Towards an "Agonistic" Big Society?
March 29th, 2011 02:49 PM

Change means movement. Movement means friction. Only in the frictionless vacuum of a nonexistent abstract world can movement or change occur without that abrasive friction of conflict. Saul Alinsky

Over the last few months public debate on the need for increased social action and active citizenship has burgeoned in the UK. A growing consensus is forming around the hope that in the future people will become more engaged, more giving, more willing and able to contribute to collective social life; and on the flip side, less individualistic and less apathetic. The RSAs recent publication, Civic Commons, captures the current mood well when they state;

“Current models for encouraging citizens to participate in civic life are geared around citizens influencing decision making or service delivery, rather than individually or collectively making change themselves. But this needs to change; participation must enable citizens to take action rather than just have conversations” (Norris, E and McLean, S, 2011: 3)

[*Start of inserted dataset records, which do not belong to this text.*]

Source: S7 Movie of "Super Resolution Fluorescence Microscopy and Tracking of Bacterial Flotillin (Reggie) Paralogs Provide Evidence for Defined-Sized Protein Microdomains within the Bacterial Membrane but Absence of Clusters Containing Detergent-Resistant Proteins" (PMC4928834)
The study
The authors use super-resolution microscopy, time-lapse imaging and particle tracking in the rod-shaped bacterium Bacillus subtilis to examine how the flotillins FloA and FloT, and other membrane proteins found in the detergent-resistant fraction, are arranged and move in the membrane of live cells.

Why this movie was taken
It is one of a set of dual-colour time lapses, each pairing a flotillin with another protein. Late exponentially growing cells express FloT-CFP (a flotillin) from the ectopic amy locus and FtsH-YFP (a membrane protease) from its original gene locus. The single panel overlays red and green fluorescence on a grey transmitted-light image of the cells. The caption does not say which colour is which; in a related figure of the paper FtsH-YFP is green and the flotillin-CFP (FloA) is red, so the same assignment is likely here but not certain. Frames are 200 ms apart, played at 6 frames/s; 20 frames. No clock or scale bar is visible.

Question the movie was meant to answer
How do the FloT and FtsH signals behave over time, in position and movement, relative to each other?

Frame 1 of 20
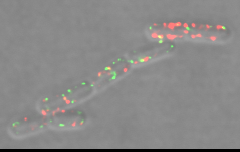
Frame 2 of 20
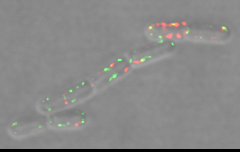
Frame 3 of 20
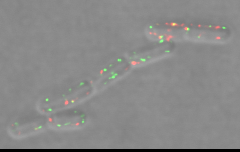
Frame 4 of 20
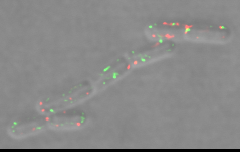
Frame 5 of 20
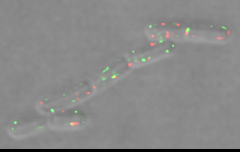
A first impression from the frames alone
FtsH stands almost continuously at both lateral cell-cell contacts. Seen: an FtsH focus lies at or within a focus width of the first contact in nearly every frame (faint in 9 and 19, shifted along the contact in 7-10 and 20). Another lies at the second contact in most frames from 2 to 18. FloT meets them only now and then. The notes mention the first contact once, as a brief overlap. Known: FtsH is a membrane protease with no established role at contacts between touching cells. Inference: contact, local wall stress or crowding might slow FtsH there. Summed blur from two adjacent membranes, or a site near mid-cell of the bright cell, could give the same picture.

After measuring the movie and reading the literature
Membrane-protease spots at touching cells: no clear excess
Spots of the membrane protease FtsH do sit for most of a 20-frame (about 4 s) movie at both places where bacteria touch side to side, but equally lasting spots sit on untouched flanks, poles and a division site, and two contacts are too few to show that touching matters.

The test that would settle this, many contacts with only one partner labelled, cannot be run on this movie, and no other FtsH movie has a side contact. What follows rests on one field and two contacts.

FtsH, a membrane protease, appears as green spots along the cell outline; the figure for the same strain pair labels it green. The first reader saw such spots almost continuously at two lateral contacts. That is right. At the first contact each cell has its own spot, in 18 and 17 of 20 frames, and at least one is present in 19. At the second, the chain cell has a spot in 19 of 20, while the facing membrane is mostly empty.

Lasting spots are, however, common in this field. Eight of the eleven most persistent sites are away from lateral contacts, and all eight outlined compartments have at least one. Two free flanks and two poles show signal in 20 of 20 frames. Mean occupancy at contacts does not significantly exceed that found when each cell's profile is rotated round its outline (p = 0.22-0.63), although the method finds the septum (p = 0.0002). Contact spots also do not move less: 0.93 px per frame against 0.88 px at other lasting sites (p = 0.69). The facing spots at the first contact brighten independently, and the bright cell's flank further along is nearly empty.

Some numbers lean the other way. Three of eleven lasting sites fall in about a tenth of the outline, and tests built for persistence give p = 0.13-0.20, or 0.07-0.10 if the empty membrane is left out after the fact. Power is only 0.43 for an added occupancy of 0.2 and 0.95 for 0.4. A large effect is therefore excluded, a modest one is not.

FloT was under-described: it lies near the upper spot of the first contact in 16 of 20 frames, but near the second contact in 1 of 20.

The paper already plots many slow FtsH tracks (Fig 7) and reports FtsH at division sites. The passages I read do not mention lateral contacts. Searches found no report of FtsH there; the nearest contact-related case opened, LytB near nanotube penetration sites, concerns another protein.

Seen: lasting FtsH spots at both contacts and at more places elsewhere. Inferred: coincidence, about 70% likely. Untested: cause, including contact-induced slowing (about 8%), division or pole sites, and whether each spot is one assembly or several visitors.

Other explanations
1. Contact-induced slowing or recruitment, about 8%. For: 2 of 2 contacts occupied, weak lean in persistence tests. Against: no significant excess, equal step size to free sites, uncorrelated facing foci, empty rest of contact.
2. Nascent division or pole-related sites, about 12%. For: both proteins are frequent at division sites. Against: the bright-cell focus is 10-12 px from the pole of a cell about 38 px long, and the contact-2 focus lies between the pole and a fluorescent cross-line near x 63-66. Untested, since no division marker is imaged.
3. Summed blur from two membranes as the main cause, about 9%. For: a box across contact 1 gives 1166 against 800 and 756 centred on each membrane. Against: two foci resolve, and contact 2 is mostly one membrane.
4. Drift or repeated frames, about 1%: frames differ and the outline stays sharp in the median.

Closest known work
PMC4928834 (source, opened): nearest. Same strain pair and movie; FtsH foci, slow diffusion, division-site localization. Left over: where persistent foci lie relative to lateral contacts, for which this movie shows no significant effect.
PMC7176660 (opened, passages): B. subtilis wall hydrolase LytB localizes on neighbouring cells near nanotube penetration sites. Contact-related localization in the same species, but another protein and structure; no passage on FtsH returned.
PMC7231995 (queried, no match for localiz, septum, foci, microscopy): its abstract reports FtsH-YqgP interaction in B. subtilis.
PMC7532143 and PMC4949578 (abstract openings only, not opened): nanotubes from dying cells; FtsH localization in cyanobacteria.
Searches in checks found no paper on FtsH at lateral contacts.

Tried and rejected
An automatic skeleton bridged touching cells; its percentile ranks are not used, and eight hand-drawn outlines replaced it. Contact cutoffs 5, 6 and 8 px; for mean occupancy two radii and two thresholds were tabulated, while the rotation test used radius 2.5 px and threshold 30 only. FloT at side contacts came nearer to an excess than FtsH (rotation p 0.06-0.20), probably because of the FloT-rich bright cell; not claimed. Contact 1 alone gives p = 0.13, contact 2 alone 0.48. No correction for the several tests was made; none reached 0.05 for FtsH at contacts.

The idea that people should be helped to take action at local levels, to take ownership over local issues and solutions is certainly appealing, and in light of swingeing public sector cuts, perhaps expedient. Yet, even if we can all agree that a big (or good) society is desirable, and that we will only get there by increasing levels of social action and active citizenship, there are still important questions to be answered, or at least asked; what do we mean by social action? What counts as a contribution to community or society? What forms of active citizenship are we legitimising, and which are we marginalising? 

In practice it is well known that there is much wrong with the way that we do participation and how we enable people to act in the UK; spaces for participation are “too few and too exclusive”; an overly top-down culture is still pervasive, stifling innovation and creativity; a number of barriers still exist which dissuade disadvantaged people from getting involved; and, as noted above, participatory fora all too often become talk shops, frustrating people whilst not enabling citizens to take action. However, whilst these issues are clearly important, broadly speaking there is a more systemic problem with how social action and active citizenship are theorised and understood in the UK, let alone put into practice.

Put simply, this is that are our political culture – from Whitehall to the micro-politics of neighbourhood forums – has become far too consensual, shying away from conflict, from mobilising conflicting passions and embracing edgy, radical and disruptive forms of social action and active citizenship. As a result, whether implicitly or explicitly, ‘legitimate’ social action is associated increasingly with self-help or communal forms of entrepreneurialism, charity and philanthropy whilst more radical and potentially transformative forms of action – especially those that seek to address power imbalances – are marginalised.

Indeed, practical experience – backed up by numerous studies –continuously highlights these sorts of shortcomings with how we engage with people; people may be present, but their ability to contribute meaningfully, to shape the debate, to disagree, to fight out an issue from different standpoints, to dissent and even act against vested interests, rather than consent to partner with conventional wisdom and the “rational consensus”, is limited. People’s capacity to be “creative disruptors” in the words of Toby Blume is all too often foreclosed. 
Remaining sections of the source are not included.